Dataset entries
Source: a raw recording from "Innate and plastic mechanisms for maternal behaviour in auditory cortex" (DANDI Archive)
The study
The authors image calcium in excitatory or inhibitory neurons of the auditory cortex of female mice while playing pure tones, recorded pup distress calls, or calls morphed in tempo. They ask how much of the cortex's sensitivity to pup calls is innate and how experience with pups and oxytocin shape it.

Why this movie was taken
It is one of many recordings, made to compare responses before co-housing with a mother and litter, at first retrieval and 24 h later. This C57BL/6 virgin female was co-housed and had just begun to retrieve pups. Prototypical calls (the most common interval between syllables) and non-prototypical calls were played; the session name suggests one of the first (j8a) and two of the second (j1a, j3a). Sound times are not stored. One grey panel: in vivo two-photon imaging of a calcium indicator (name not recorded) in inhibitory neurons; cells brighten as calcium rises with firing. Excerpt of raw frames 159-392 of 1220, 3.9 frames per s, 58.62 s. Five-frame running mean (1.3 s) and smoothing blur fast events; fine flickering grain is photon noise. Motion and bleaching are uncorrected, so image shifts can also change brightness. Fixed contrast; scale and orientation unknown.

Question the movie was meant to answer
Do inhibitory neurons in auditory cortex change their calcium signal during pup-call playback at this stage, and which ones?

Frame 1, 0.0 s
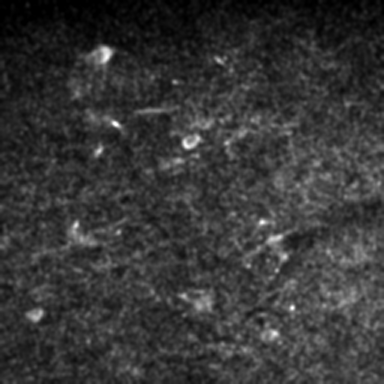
Sparse inhibitory neurons of the auditory cortex are carrying the calcium indicator here, set in a dim mesh of their own dendrites and axons. One small soma forms a bright ring around a dark centre, as expected when the indicator fills the cytoplasm but stays out of the nucleus. A few other somata look more filled, and short processes and bright spots are probably dendrites or axonal swellings crossing the focal plane. The dark, unlabelled band beside the elongated bright cell is probably a blood vessel.

In auditory cortex generally, sound-driven thalamic and local excitatory input makes these cells fire, voltage-gated channels admit calcium, and released GABA restrains and times the firing of neighbouring neurons. Other work suggests that pup experience and oxytocin adjust this inhibition so that it matches excitation to calls across a range of tempos. This female has just begun retrieving, so the recording asks which inhibitory cells calls of typical and atypical tempo engage.

The population looks mostly quiet, with a few distinct cells above a low, even neuropil. Yet one frame cannot separate firing from high expression or resting calcium, and calls may already have played. This frame is therefore only a reference for later changes.

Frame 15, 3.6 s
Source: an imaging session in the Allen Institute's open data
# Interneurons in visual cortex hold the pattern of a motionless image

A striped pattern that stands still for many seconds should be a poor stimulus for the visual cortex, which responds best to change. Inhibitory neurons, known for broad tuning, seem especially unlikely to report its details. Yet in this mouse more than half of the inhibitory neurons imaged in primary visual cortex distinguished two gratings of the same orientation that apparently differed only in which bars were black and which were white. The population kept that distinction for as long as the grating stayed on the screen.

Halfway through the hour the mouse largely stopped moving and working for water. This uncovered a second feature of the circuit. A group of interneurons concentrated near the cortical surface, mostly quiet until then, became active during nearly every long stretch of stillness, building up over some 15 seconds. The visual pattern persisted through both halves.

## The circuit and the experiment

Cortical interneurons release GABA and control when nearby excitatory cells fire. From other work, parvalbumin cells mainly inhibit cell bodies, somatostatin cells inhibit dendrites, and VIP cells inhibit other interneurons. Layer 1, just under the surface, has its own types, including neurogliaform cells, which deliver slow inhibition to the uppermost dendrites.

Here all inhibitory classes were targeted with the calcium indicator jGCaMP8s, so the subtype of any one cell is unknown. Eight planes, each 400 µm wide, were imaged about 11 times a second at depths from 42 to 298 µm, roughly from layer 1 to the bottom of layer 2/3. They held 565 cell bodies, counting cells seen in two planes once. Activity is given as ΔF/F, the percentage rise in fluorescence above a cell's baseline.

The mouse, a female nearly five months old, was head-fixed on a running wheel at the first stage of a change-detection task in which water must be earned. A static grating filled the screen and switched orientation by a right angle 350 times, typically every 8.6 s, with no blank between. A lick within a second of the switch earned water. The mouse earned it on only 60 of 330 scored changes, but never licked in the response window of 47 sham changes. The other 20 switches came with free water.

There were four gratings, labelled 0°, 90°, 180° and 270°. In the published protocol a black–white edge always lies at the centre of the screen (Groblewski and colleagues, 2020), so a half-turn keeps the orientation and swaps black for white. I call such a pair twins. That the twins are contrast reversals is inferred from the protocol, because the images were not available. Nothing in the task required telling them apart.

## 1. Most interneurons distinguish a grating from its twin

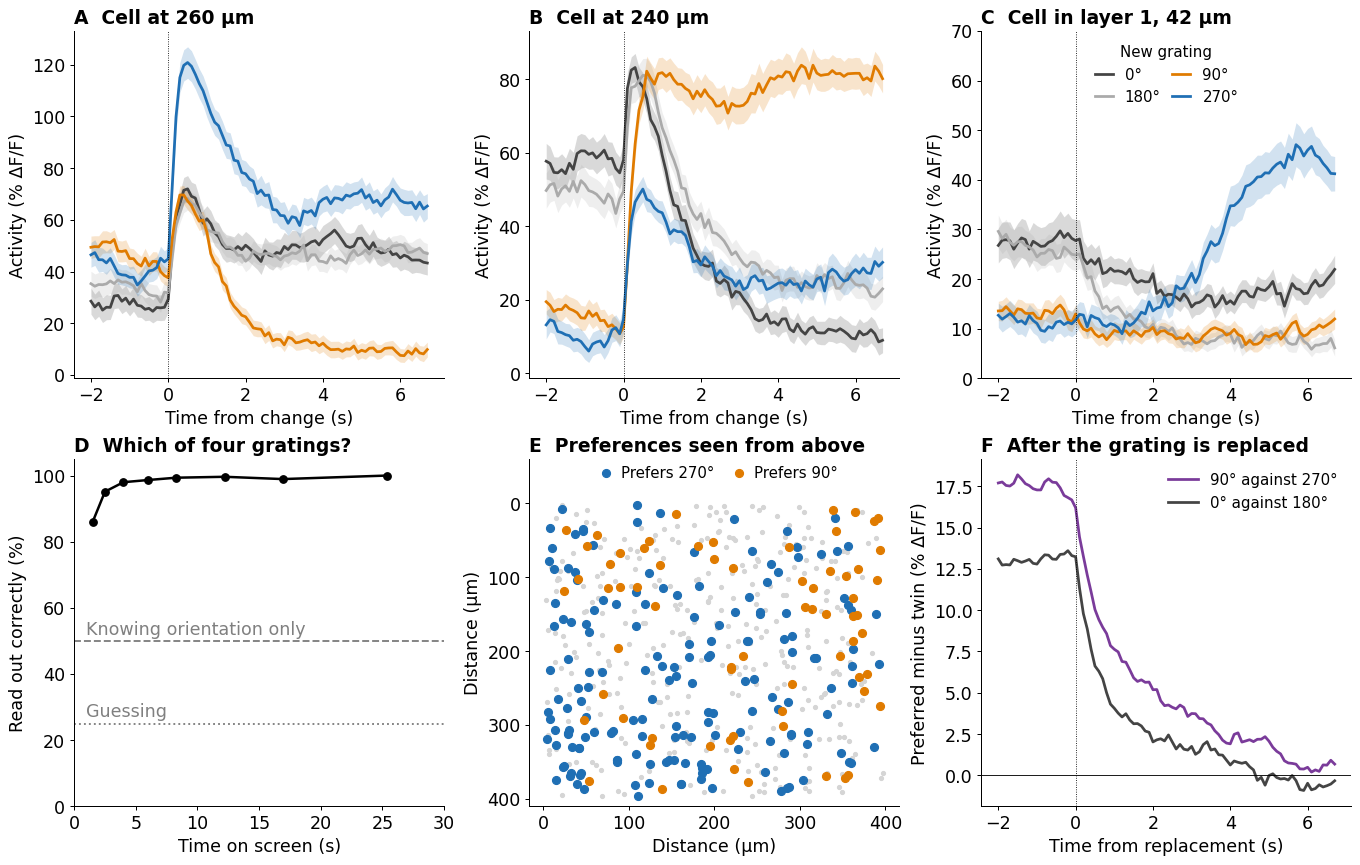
*A–C: three strongly selective cells. Activity before time zero reflects the previous grating. Shading in all figures is the standard error. D: accuracy of reading the grating from one second of population activity, omitting the first second. E: cells from all depths, with unselective cells in grey. F: the difference between twins fades after a switch.*

Between 3 and 6.7 s after a switch, 319 of the 565 cells (56%) responded differently to the members of at least one twin pair. With the grating labels shifted out of register, about 1% did. The median selective cell differed by 13% ΔF/F between 90° and 270°, and by about 10% between 0° and 180°. These are large differences, given that the average cell's activity over the same period was about 16%.

Swapping black for white altered the population about as much as rotating the bars. Twins differed by 9% and 13% ΔF/F per cell (root mean square), and perpendicular gratings by 10–12%. Together the cells identified which of the four gratings was present on 99% of held-out trials, where orientation alone would allow about 50%. The 64 cells at 42 µm reached 80% by themselves. Orientation also left a shared bias: mean activity was 18% for the 90°/270° pair and 14% for the other.

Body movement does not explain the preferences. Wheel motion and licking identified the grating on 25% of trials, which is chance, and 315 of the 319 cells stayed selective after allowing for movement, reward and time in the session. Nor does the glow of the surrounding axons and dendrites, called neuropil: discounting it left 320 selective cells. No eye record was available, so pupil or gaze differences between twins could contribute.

▸ Problem statement
Above are the records; copy every one of them exactly and omit the images.

▸ Answer to the problem
Source: a raw recording from "Innate and plastic mechanisms for maternal behaviour in auditory cortex" (DANDI Archive)
The study
The authors image calcium in excitatory or inhibitory neurons of the auditory cortex of female mice while playing pure tones, recorded pup distress calls, or calls morphed in tempo. They ask how much of the cortex's sensitivity to pup calls is innate and how experience with pups and oxytocin shape it.

Why this movie was taken
It is one of many recordings, made to compare responses before co-housing with a mother and litter, at first retrieval and 24 h later. This C57BL/6 virgin female was co-housed and had just begun to retrieve pups. Prototypical calls (the most common interval between syllables) and non-prototypical calls were played; the session name suggests one of the first (j8a) and two of the second (j1a, j3a). Sound times are not stored. One grey panel: in vivo two-photon imaging of a calcium indicator (name not recorded) in inhibitory neurons; cells brighten as calcium rises with firing. Excerpt of raw frames 159-392 of 1220, 3.9 frames per s, 58.62 s. Five-frame running mean (1.3 s) and smoothing blur fast events; fine flickering grain is photon noise. Motion and bleaching are uncorrected, so image shifts can also change brightness. Fixed contrast; scale and orientation unknown.

Question the movie was meant to answer
Do inhibitory neurons in auditory cortex change their calcium signal during pup-call playback at this stage, and which ones?

Frame 1, 0.0 s
Sparse inhibitory neurons of the auditory cortex are carrying the calcium indicator here, set in a dim mesh of their own dendrites and axons. One small soma forms a bright ring around a dark centre, as expected when the indicator fills the cytoplasm but stays out of the nucleus. A few other somata look more filled, and short processes and bright spots are probably dendrites or axonal swellings crossing the focal plane. The dark, unlabelled band beside the elongated bright cell is probably a blood vessel.

In auditory cortex generally, sound-driven thalamic and local excitatory input makes these cells fire, voltage-gated channels admit calcium, and released GABA restrains and times the firing of neighbouring neurons. Other work suggests that pup experience and oxytocin adjust this inhibition so that it matches excitation to calls across a range of tempos. This female has just begun retrieving, so the recording asks which inhibitory cells calls of typical and atypical tempo engage.

The population looks mostly quiet, with a few distinct cells above a low, even neuropil. Yet one frame cannot separate firing from high expression or resting calcium, and calls may already have played. This frame is therefore only a reference for later changes.

Frame 15, 3.6 s
Source: an imaging session in the Allen Institute's open data
# Interneurons in visual cortex hold the pattern of a motionless image

A striped pattern that stands still for many seconds should be a poor stimulus for the visual cortex, which responds best to change. Inhibitory neurons, known for broad tuning, seem especially unlikely to report its details. Yet in this mouse more than half of the inhibitory neurons imaged in primary visual cortex distinguished two gratings of the same orientation that apparently differed only in which bars were black and which were white. The population kept that distinction for as long as the grating stayed on the screen.

Halfway through the hour the mouse largely stopped moving and working for water. This uncovered a second feature of the circuit. A group of interneurons concentrated near the cortical surface, mostly quiet until then, became active during nearly every long stretch of stillness, building up over some 15 seconds. The visual pattern persisted through both halves.

## The circuit and the experiment

Cortical interneurons release GABA and control when nearby excitatory cells fire. From other work, parvalbumin cells mainly inhibit cell bodies, somatostatin cells inhibit dendrites, and VIP cells inhibit other interneurons. Layer 1, just under the surface, has its own types, including neurogliaform cells, which deliver slow inhibition to the uppermost dendrites.

Here all inhibitory classes were targeted with the calcium indicator jGCaMP8s, so the subtype of any one cell is unknown. Eight planes, each 400 µm wide, were imaged about 11 times a second at depths from 42 to 298 µm, roughly from layer 1 to the bottom of layer 2/3. They held 565 cell bodies, counting cells seen in two planes once. Activity is given as ΔF/F, the percentage rise in fluorescence above a cell's baseline.

The mouse, a female nearly five months old, was head-fixed on a running wheel at the first stage of a change-detection task in which water must be earned. A static grating filled the screen and switched orientation by a right angle 350 times, typically every 8.6 s, with no blank between. A lick within a second of the switch earned water. The mouse earned it on only 60 of 330 scored changes, but never licked in the response window of 47 sham changes. The other 20 switches came with free water.

There were four gratings, labelled 0°, 90°, 180° and 270°. In the published protocol a black–white edge always lies at the centre of the screen (Groblewski and colleagues, 2020), so a half-turn keeps the orientation and swaps black for white. I call such a pair twins. That the twins are contrast reversals is inferred from the protocol, because the images were not available. Nothing in the task required telling them apart.

## 1. Most interneurons distinguish a grating from its twin

*A–C: three strongly selective cells. Activity before time zero reflects the previous grating. Shading in all figures is the standard error. D: accuracy of reading the grating from one second of population activity, omitting the first second. E: cells from all depths, with unselective cells in grey. F: the difference between twins fades after a switch.*

Between 3 and 6.7 s after a switch, 319 of the 565 cells (56%) responded differently to the members of at least one twin pair. With the grating labels shifted out of register, about 1% did. The median selective cell differed by 13% ΔF/F between 90° and 270°, and by about 10% between 0° and 180°. These are large differences, given that the average cell's activity over the same period was about 16%.

Swapping black for white altered the population about as much as rotating the bars. Twins differed by 9% and 13% ΔF/F per cell (root mean square), and perpendicular gratings by 10–12%. Together the cells identified which of the four gratings was present on 99% of held-out trials, where orientation alone would allow about 50%. The 64 cells at 42 µm reached 80% by themselves. Orientation also left a shared bias: mean activity was 18% for the 90°/270° pair and 14% for the other.

Body movement does not explain the preferences. Wheel motion and licking identified the grating on 25% of trials, which is chance, and 315 of the 319 cells stayed selective after allowing for movement, reward and time in the session. Nor does the glow of the surrounding axons and dendrites, called neuropil: discounting it left 320 selective cells. No eye record was available, so pupil or gaze differences between twins could contribute.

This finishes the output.